_TASK ITEM_. Counting the line with "Why this movie was taken" as the last one, copy out the lines of the data exactly from the first onward.

_DATASET EXCERPTS_.
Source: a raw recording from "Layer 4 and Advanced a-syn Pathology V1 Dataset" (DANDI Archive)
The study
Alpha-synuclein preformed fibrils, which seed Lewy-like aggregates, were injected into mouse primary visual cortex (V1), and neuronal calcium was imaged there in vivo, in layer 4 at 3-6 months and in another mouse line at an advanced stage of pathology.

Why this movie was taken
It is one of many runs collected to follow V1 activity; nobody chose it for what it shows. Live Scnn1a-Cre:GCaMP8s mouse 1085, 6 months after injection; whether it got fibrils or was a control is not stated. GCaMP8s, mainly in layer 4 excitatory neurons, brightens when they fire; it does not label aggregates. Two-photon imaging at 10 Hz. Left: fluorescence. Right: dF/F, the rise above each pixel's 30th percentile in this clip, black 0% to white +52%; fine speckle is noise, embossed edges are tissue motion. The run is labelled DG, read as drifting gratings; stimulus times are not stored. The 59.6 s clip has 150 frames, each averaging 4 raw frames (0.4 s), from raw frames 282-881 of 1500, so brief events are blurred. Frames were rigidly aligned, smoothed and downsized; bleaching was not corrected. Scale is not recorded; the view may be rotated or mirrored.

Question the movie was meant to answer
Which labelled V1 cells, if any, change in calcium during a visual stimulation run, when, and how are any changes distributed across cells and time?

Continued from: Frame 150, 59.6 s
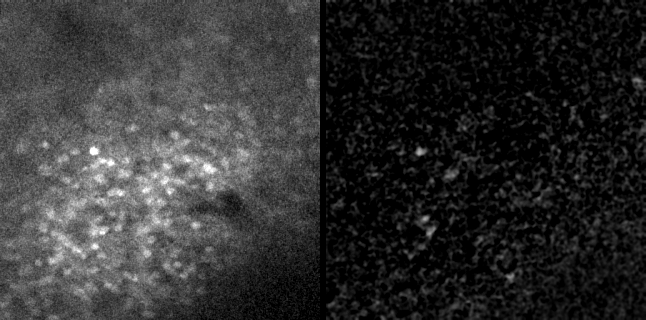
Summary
Layer 4 excitatory neurons receive thalamic input and share it through recurrent excitation under inhibitory control, as known from other work. Their spikes admit calcium, which GCaMP8s reports until it is cleared. Here strong activity stayed sparse and shifted from cell to cell. A small group rose together at 6.0-6.4 s and then separated: the far-edge cell stayed high through 11.2 s. The brightest neuron burst at 6.4-7.6 and 14.8-15.6 s, and in two bouts between 42.0 and 46.8 s. The neuron active at the very start fired again at 19.6-20.8 s, the lower responder of 6.4 s again at 31.2-33.6 s, and a mid-to-lower soma in two surges from 54.0 to 58.4 s. Beneath this, a weaker, regular rhythm ran through the whole clip: the diffuse signal crested about every 4.0 s, by roughly 8% on average, and the upper far-side cell rose with it in 13 of 15 cycles.

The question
Largely answered, apart from stimulus identity. A minority of cells gave large calcium rises, at separate times and lasting from under a second to several seconds. The best evidence is compact rises against low background: the far-edge and lower cells at 8.0 s, the neuron at 20.4 s, the lower responder at 33.2 s, the brightest neuron at 42.4 s and a mid-to-lower cell at 57.2 s. Active cells were scattered, with occasional neighbouring pairs. A second, weaker component was widespread: after removing each cell's surroundings and the field average, 21 of 165 labelled somata still followed the 4 s cycle, against 0-3 at nearby comparison periods from 2.7 to 5 s. Another grating run of this mouse had the same 4 s rhythm, its spontaneous run did not (2 of 165 cells), and three other mice showed a weaker one during gratings. The rhythm is therefore very probably stimulus-locked. Onset, orientation and which large bursts were driven remain unknown; the larger bursts showed no single preferred phase of the cycle. Steady firing could hide within each pixel's baseline, and alpha-synuclein's influence cannot be judged.

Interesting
First, the upper far-side cell fired at nearly the same point of almost every cycle. If gratings changed orientation between cycles, this cell would be broadly tuned, or driven by an onset or offset common to all. I am confident of the rhythm but not of its meaning. Stimulus logs with orientation and blank periods would test it.

Second, the diffuse rhythm scaled mostly with local brightness, and the pattern of visible cells barely changed between bright and dim frames. That favours neuropil and out-of-focus cells over depth shifts, in line with neuropil responses to gratings in other V1 work (PMC5519560). A small even component could be screen light reaching the detector, and stimulus-locked movement is not excluded. Blanking the screen, imaging with the laser off and an inert second fluorophore would separate these.

Third, some neurons held calcium for several seconds, and two did so in bouts about four seconds apart. This probably reflects repeated spiking to successive stimuli or spontaneous firing; abnormal excitability is possible, since cortical cells became overactive after fibril seeding elsewhere (PMC8643497), but this mouse's treatment is unknown. I am fairly sure of the long signals, not of their cause. Spike inference aligned to gratings, and comparison with known controls, would test this.

_RESPONSE TO THIS EXERCISE_.
Source: a raw recording from "Layer 4 and Advanced a-syn Pathology V1 Dataset" (DANDI Archive)
The study
Alpha-synuclein preformed fibrils, which seed Lewy-like aggregates, were injected into mouse primary visual cortex (V1), and neuronal calcium was imaged there in vivo, in layer 4 at 3-6 months and in another mouse line at an advanced stage of pathology.

Why this movie was taken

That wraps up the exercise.